Mathematicians are used to the concept that some infinities (e.g., $\aleph_0$) are bigger than other infinities (e.g., $\aleph_1$). In mathematical programming, though, "infinity" is really just a placeholder for "I know there is a finite limit but I don't know what it is" (or "I know there is a finite limit but I'm too lazy to look for it"). The only place you'll see $\infty$ in a mathematical program is as an omitted bound on a variable.
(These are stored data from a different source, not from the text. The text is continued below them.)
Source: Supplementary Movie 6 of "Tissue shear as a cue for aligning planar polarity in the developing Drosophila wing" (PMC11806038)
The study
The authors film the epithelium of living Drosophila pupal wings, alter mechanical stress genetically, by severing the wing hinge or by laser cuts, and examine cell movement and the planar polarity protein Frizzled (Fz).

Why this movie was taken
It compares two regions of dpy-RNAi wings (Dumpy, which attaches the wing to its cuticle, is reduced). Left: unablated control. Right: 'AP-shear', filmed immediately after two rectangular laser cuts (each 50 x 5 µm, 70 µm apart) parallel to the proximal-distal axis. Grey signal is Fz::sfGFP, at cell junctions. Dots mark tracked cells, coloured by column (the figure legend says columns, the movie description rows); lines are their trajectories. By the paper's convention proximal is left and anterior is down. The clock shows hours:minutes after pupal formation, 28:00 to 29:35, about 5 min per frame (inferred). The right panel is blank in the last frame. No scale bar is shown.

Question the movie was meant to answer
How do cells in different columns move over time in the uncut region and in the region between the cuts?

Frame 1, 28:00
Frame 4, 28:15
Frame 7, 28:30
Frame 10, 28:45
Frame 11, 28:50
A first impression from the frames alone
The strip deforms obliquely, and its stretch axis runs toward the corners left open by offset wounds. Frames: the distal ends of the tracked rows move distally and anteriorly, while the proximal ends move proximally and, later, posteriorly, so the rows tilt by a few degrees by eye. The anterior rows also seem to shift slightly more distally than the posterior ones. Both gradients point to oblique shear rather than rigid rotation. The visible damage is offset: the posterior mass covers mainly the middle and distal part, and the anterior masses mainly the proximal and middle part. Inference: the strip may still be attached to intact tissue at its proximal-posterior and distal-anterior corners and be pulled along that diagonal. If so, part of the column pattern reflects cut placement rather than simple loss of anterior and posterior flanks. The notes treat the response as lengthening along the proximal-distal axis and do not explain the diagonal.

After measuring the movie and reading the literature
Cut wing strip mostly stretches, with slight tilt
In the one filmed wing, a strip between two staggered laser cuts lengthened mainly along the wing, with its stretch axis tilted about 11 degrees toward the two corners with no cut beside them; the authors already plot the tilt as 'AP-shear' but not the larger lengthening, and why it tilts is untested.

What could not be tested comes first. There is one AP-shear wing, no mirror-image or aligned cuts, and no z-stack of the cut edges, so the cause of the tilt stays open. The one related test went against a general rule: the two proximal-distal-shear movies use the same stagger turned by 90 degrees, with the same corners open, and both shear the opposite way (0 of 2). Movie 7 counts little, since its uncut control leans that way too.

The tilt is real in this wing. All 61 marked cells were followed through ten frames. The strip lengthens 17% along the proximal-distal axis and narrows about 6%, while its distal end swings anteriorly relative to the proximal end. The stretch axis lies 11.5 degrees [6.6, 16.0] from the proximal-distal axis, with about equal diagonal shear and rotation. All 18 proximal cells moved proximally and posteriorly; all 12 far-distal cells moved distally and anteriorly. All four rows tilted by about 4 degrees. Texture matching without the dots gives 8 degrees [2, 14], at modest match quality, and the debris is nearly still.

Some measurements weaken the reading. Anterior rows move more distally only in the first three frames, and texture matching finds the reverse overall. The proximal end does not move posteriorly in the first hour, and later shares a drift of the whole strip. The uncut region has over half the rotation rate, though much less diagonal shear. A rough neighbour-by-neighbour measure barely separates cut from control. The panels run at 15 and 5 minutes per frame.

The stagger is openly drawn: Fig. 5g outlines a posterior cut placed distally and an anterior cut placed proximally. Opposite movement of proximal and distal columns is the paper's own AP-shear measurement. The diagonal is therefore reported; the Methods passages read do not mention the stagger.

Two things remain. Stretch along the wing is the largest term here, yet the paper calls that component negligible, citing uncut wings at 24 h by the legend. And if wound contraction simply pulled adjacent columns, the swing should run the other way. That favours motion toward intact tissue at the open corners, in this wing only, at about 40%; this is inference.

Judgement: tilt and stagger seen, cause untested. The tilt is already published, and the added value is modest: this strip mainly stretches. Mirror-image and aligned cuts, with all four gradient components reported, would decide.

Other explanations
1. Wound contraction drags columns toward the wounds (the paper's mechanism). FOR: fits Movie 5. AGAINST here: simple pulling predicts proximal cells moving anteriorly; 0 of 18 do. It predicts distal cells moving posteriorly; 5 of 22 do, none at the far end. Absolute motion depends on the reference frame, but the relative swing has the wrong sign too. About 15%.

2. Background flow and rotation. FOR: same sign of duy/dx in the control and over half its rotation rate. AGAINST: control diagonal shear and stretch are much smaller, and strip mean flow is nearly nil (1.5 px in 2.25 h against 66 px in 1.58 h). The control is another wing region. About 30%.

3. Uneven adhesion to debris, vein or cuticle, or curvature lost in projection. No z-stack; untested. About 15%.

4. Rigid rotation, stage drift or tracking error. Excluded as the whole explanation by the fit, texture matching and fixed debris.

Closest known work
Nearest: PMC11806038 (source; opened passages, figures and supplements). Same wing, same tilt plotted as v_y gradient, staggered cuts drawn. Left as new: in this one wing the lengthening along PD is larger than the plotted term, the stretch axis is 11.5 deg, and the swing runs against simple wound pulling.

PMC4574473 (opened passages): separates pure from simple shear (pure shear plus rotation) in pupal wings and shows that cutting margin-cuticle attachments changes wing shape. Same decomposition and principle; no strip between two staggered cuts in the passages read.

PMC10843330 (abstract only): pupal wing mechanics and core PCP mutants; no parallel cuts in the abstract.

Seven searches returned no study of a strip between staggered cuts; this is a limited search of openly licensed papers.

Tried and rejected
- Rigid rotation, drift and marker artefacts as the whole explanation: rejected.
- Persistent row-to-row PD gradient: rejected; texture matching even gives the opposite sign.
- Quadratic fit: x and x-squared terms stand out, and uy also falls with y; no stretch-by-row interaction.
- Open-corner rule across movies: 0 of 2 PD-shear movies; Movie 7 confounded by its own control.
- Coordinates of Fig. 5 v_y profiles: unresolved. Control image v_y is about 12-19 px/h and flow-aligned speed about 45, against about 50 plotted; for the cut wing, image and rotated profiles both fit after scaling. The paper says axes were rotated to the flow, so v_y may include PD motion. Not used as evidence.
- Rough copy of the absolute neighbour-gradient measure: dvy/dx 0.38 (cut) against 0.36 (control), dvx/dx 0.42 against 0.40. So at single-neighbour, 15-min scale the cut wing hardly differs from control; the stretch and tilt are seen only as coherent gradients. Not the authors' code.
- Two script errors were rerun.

There are two other truisms, related to this post, that are well known to anyone with a reasonable amount of experience solving mathematical programs via user-written code (including APIs to solver libraries). The first is that solvers run on double-precision floating point arithmetic, and $\infty$ is not a d-p number. So it is reasonable to treat any d-p number larger than some specified limit $M$ as a surrogate for $\infty$. In the CPLEX APIs, $M=1e+20$. (In the Java version of the Concert API, the static constants Double.MAX_VALUE and Double.POSITIVE_INFINITY work well for $\infty$, while -Double.MAX_VALUE and Double.NEGATIVE_INFINITY work for $-\infty$; but you can just as easily use $\pm 1e20$.) The second truism is that mixing very large coefficients with not-so-large  coefficients in constraints is an invitation to numerical instability.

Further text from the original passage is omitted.